Look for "channel" in each line of the records, and copy the lines that have it.

Segment Start: PROVIDED DATA

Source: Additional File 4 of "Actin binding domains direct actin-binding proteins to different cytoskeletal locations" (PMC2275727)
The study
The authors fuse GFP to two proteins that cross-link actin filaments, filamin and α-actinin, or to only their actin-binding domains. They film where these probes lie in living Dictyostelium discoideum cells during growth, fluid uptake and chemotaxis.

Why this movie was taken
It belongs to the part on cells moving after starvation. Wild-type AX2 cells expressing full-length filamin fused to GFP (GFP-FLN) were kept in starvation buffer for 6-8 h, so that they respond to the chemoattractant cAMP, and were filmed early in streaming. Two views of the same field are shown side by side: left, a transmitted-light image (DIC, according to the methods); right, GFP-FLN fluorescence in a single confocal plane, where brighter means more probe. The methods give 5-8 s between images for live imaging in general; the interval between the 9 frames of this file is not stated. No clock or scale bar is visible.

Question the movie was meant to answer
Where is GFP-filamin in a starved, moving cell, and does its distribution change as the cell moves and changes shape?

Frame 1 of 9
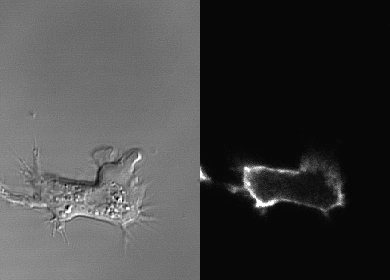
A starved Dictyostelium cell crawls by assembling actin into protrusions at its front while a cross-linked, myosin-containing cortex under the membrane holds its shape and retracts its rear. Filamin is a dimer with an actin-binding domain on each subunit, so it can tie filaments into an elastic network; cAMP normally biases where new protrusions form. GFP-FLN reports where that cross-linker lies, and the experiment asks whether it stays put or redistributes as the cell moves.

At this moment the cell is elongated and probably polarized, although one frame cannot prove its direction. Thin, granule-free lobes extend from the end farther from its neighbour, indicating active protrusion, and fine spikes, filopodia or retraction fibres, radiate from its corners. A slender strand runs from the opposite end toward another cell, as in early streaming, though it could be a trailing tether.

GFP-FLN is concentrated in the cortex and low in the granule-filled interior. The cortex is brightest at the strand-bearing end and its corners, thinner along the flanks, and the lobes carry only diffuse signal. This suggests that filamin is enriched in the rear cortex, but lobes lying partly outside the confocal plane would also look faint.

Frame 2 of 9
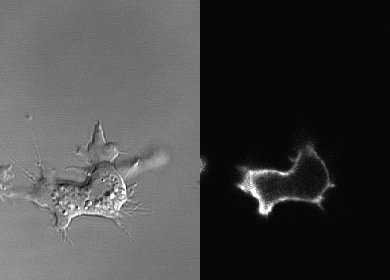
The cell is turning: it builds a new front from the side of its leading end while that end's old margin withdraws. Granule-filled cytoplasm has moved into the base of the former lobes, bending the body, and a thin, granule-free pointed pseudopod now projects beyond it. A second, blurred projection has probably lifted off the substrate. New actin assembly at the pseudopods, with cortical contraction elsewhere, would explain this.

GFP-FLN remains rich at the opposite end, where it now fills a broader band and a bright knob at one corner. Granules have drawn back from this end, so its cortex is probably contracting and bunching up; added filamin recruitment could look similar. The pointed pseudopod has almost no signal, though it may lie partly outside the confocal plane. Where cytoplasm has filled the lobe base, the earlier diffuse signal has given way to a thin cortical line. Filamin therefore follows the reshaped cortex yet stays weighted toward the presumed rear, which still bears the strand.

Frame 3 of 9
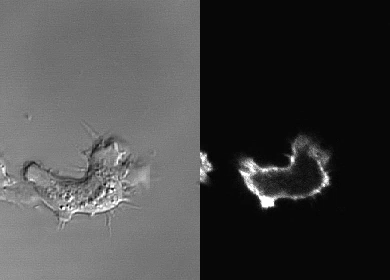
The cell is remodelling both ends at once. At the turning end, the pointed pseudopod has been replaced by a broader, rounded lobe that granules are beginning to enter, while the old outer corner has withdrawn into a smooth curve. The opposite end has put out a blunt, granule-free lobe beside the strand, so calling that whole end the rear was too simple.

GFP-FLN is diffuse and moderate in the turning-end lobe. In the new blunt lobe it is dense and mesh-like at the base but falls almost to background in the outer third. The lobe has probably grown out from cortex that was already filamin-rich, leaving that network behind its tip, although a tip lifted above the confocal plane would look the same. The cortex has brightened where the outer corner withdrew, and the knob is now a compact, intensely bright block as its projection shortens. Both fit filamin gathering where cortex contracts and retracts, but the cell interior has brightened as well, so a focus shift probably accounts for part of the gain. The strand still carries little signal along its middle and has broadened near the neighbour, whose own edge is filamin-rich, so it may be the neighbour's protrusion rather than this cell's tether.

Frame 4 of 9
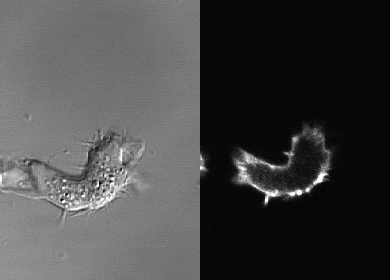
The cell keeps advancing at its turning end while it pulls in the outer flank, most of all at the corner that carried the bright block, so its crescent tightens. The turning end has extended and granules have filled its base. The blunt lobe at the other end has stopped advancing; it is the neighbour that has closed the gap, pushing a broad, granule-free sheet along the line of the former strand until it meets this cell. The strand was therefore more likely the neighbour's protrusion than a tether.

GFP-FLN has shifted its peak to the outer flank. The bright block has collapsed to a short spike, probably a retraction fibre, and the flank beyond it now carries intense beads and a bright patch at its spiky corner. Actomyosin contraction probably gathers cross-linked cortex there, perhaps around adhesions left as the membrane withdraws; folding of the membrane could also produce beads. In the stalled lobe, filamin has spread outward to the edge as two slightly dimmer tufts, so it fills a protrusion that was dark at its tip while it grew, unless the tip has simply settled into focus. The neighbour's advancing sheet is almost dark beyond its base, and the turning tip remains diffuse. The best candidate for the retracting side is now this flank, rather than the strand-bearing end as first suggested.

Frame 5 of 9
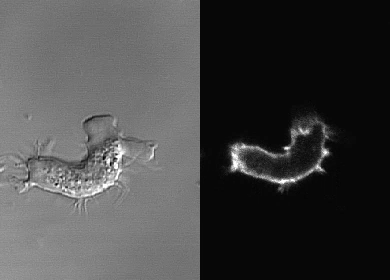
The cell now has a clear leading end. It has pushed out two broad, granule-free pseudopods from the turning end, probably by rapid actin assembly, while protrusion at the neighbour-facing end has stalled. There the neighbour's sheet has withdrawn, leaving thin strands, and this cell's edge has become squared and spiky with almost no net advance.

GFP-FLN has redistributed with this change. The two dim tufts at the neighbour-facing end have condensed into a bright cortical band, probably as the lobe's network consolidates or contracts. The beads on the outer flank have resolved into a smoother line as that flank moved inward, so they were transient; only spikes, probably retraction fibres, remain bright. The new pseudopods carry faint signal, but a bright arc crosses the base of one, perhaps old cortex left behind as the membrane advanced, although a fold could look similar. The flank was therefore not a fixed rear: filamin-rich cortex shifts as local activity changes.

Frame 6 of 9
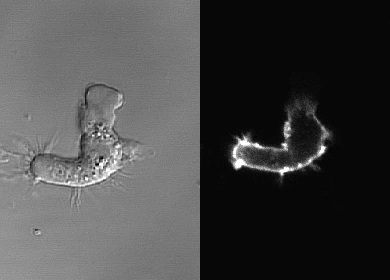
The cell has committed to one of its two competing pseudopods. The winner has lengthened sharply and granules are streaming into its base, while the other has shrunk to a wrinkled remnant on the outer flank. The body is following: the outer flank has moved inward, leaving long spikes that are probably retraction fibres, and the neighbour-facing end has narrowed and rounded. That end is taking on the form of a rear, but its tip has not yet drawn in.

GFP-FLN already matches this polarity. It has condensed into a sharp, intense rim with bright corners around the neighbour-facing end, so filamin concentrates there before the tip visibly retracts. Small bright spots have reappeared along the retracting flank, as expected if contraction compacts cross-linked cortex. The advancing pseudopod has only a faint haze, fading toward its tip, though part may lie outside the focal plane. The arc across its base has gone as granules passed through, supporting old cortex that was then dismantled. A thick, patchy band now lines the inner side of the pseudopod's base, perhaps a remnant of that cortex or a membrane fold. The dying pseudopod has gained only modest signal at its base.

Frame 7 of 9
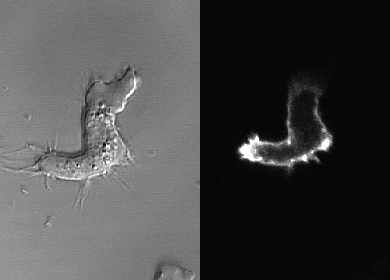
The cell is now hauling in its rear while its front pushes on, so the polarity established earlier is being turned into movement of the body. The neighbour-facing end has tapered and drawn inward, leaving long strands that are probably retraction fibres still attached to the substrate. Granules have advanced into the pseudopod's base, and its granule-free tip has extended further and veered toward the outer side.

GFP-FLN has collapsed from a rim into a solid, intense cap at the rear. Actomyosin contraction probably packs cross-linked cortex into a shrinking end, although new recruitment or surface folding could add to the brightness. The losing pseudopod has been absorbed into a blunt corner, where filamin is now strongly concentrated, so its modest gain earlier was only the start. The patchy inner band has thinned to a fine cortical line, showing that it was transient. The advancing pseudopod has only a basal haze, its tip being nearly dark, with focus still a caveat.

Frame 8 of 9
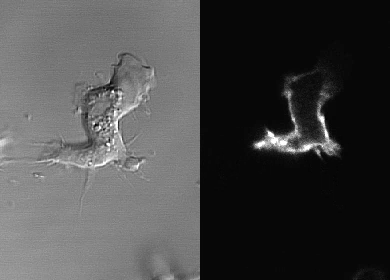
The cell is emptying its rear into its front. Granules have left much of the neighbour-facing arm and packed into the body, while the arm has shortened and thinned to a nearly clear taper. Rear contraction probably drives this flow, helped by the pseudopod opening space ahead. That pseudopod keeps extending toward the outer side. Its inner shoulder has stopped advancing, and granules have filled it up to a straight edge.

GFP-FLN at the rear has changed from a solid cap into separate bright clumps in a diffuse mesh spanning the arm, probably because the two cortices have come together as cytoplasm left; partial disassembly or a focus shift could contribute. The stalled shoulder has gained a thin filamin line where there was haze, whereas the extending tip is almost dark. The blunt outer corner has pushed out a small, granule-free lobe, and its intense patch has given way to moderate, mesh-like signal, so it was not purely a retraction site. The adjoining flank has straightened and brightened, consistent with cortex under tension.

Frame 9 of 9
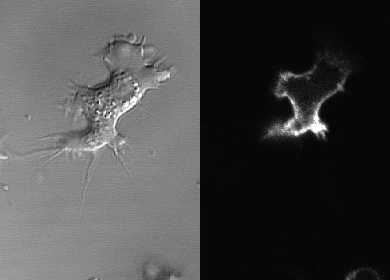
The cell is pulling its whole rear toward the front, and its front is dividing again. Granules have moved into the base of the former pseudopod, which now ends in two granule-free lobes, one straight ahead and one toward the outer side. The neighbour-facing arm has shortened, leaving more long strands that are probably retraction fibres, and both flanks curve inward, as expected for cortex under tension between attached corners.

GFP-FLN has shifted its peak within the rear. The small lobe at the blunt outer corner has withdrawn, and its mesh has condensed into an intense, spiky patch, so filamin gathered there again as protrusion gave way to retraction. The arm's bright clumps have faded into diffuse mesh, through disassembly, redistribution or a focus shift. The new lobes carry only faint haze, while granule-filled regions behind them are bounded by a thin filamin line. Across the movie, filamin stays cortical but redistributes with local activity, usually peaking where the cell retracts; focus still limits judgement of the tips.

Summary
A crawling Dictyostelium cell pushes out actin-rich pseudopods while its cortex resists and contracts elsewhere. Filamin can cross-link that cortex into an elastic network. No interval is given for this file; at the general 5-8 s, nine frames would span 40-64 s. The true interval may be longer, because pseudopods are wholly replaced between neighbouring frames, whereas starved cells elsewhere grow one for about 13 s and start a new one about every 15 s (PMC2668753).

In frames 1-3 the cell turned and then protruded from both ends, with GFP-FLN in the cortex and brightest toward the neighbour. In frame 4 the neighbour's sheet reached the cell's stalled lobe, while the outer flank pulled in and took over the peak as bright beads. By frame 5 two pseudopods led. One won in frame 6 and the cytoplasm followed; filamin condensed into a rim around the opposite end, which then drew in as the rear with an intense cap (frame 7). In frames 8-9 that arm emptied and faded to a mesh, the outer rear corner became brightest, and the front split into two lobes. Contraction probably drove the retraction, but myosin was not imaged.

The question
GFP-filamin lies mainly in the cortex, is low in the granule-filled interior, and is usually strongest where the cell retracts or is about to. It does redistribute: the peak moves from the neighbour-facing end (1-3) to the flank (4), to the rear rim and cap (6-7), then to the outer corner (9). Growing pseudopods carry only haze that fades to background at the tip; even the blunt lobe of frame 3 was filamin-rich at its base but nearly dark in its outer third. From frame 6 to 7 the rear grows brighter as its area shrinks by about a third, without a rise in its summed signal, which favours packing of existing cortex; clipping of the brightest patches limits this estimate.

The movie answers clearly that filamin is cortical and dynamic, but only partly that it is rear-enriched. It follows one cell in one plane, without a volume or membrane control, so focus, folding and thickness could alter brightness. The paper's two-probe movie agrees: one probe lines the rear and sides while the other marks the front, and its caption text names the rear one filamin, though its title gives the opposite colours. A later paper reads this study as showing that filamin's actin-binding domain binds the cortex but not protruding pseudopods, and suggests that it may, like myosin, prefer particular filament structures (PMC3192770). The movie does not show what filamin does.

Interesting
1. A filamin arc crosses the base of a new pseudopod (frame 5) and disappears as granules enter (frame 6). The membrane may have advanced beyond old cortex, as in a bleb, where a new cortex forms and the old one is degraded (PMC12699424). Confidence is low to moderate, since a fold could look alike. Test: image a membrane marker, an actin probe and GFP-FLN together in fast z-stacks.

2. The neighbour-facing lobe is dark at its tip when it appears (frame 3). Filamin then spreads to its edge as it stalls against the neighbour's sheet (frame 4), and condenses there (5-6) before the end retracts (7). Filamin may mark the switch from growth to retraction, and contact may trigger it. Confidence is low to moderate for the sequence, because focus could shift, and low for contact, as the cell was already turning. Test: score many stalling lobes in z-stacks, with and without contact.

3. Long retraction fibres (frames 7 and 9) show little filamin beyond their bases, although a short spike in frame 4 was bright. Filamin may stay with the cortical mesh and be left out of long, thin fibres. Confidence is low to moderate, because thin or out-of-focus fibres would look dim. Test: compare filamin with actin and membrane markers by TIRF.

Segment End: PROVIDED DATA
Segment Start: PROVIDED DATA

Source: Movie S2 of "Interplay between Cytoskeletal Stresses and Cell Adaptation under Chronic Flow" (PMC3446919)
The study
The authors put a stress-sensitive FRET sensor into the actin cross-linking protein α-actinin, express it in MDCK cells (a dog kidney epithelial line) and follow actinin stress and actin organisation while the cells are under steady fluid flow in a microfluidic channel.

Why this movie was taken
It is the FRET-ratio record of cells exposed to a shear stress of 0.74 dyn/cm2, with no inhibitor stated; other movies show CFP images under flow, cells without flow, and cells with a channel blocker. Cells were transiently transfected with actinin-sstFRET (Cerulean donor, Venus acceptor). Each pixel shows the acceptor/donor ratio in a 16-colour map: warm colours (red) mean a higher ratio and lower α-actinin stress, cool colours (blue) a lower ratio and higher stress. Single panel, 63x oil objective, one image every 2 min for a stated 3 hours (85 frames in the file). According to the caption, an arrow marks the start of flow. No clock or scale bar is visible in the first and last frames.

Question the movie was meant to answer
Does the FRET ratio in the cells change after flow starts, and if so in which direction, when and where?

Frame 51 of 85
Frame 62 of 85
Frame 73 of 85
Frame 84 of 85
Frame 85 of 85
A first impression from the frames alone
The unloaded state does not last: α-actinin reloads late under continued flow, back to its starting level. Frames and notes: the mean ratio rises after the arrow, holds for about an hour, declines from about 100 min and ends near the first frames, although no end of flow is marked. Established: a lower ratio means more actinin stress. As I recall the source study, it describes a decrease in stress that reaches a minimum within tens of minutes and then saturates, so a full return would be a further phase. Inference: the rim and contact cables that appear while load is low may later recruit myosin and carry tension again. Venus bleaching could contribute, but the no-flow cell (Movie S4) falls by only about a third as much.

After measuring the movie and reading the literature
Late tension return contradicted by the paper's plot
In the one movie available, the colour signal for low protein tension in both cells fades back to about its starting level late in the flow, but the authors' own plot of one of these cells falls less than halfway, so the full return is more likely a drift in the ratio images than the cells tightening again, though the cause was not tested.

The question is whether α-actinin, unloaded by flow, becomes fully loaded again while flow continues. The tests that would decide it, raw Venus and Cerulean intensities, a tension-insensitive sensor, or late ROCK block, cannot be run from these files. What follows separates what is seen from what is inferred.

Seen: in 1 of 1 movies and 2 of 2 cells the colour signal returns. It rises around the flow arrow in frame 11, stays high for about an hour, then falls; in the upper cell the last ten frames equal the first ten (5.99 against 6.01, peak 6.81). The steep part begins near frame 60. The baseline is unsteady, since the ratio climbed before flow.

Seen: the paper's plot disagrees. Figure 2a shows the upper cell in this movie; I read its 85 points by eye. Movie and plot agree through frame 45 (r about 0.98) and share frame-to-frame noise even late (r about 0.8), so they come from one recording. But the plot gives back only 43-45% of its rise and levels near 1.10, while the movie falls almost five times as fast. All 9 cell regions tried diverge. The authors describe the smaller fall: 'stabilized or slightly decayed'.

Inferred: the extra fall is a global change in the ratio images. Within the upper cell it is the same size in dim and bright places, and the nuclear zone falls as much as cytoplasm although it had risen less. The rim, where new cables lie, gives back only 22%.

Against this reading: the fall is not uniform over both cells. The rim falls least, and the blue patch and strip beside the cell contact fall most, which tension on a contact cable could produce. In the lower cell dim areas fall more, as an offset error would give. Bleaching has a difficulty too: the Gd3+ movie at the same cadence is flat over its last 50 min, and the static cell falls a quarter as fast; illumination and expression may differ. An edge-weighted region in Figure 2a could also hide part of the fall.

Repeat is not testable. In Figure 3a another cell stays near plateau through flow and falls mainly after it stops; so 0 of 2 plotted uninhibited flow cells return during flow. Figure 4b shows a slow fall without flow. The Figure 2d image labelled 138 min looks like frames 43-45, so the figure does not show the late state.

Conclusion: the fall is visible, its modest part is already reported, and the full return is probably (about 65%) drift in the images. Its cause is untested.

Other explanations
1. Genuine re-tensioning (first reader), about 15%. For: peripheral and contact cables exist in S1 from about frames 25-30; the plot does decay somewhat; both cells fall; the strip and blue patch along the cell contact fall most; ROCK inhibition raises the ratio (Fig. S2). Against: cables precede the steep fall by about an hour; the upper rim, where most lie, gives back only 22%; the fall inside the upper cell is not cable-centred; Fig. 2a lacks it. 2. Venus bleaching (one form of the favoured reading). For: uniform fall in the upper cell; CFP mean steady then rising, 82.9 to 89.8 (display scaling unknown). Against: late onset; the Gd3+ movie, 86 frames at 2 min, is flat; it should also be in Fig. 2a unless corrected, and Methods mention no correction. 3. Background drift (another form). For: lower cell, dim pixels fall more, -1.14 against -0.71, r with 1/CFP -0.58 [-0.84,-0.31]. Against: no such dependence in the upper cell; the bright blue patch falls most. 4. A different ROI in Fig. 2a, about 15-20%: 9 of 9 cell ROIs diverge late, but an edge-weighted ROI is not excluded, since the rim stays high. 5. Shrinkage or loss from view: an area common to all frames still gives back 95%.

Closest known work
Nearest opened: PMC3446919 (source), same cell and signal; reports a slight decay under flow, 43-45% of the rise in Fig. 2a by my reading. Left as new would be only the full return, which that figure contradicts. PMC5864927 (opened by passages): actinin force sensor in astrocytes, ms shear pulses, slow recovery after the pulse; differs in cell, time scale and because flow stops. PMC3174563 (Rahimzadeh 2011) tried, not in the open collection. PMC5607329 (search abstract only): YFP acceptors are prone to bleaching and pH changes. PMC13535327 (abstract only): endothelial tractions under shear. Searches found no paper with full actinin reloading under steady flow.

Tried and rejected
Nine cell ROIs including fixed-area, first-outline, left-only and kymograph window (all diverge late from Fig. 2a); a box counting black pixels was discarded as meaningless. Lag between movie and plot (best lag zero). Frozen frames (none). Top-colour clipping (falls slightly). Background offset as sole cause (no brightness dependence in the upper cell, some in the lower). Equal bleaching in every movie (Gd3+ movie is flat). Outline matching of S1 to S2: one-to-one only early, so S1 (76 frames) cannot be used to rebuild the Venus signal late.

Segment End: PROVIDED DATA

*REPLY TO THE EXERCISE*.
The authors put a stress-sensitive FRET sensor into the actin cross-linking protein α-actinin, express it in MDCK cells (a dog kidney epithelial line) and follow actinin stress and actin organisation while the cells are under steady fluid flow in a microfluidic channel.
It is the FRET-ratio record of cells exposed to a shear stress of 0.74 dyn/cm2, with no inhibitor stated; other movies show CFP images under flow, cells without flow, and cells with a channel blocker. Cells were transiently transfected with actinin-sstFRET (Cerulean donor, Venus acceptor). Each pixel shows the acceptor/donor ratio in a 16-colour map: warm colours (red) mean a higher ratio and lower α-actinin stress, cool colours (blue) a lower ratio and higher stress. Single panel, 63x oil objective, one image every 2 min for a stated 3 hours (85 frames in the file). According to the caption, an arrow marks the start of flow. No clock or scale bar is visible in the first and last frames.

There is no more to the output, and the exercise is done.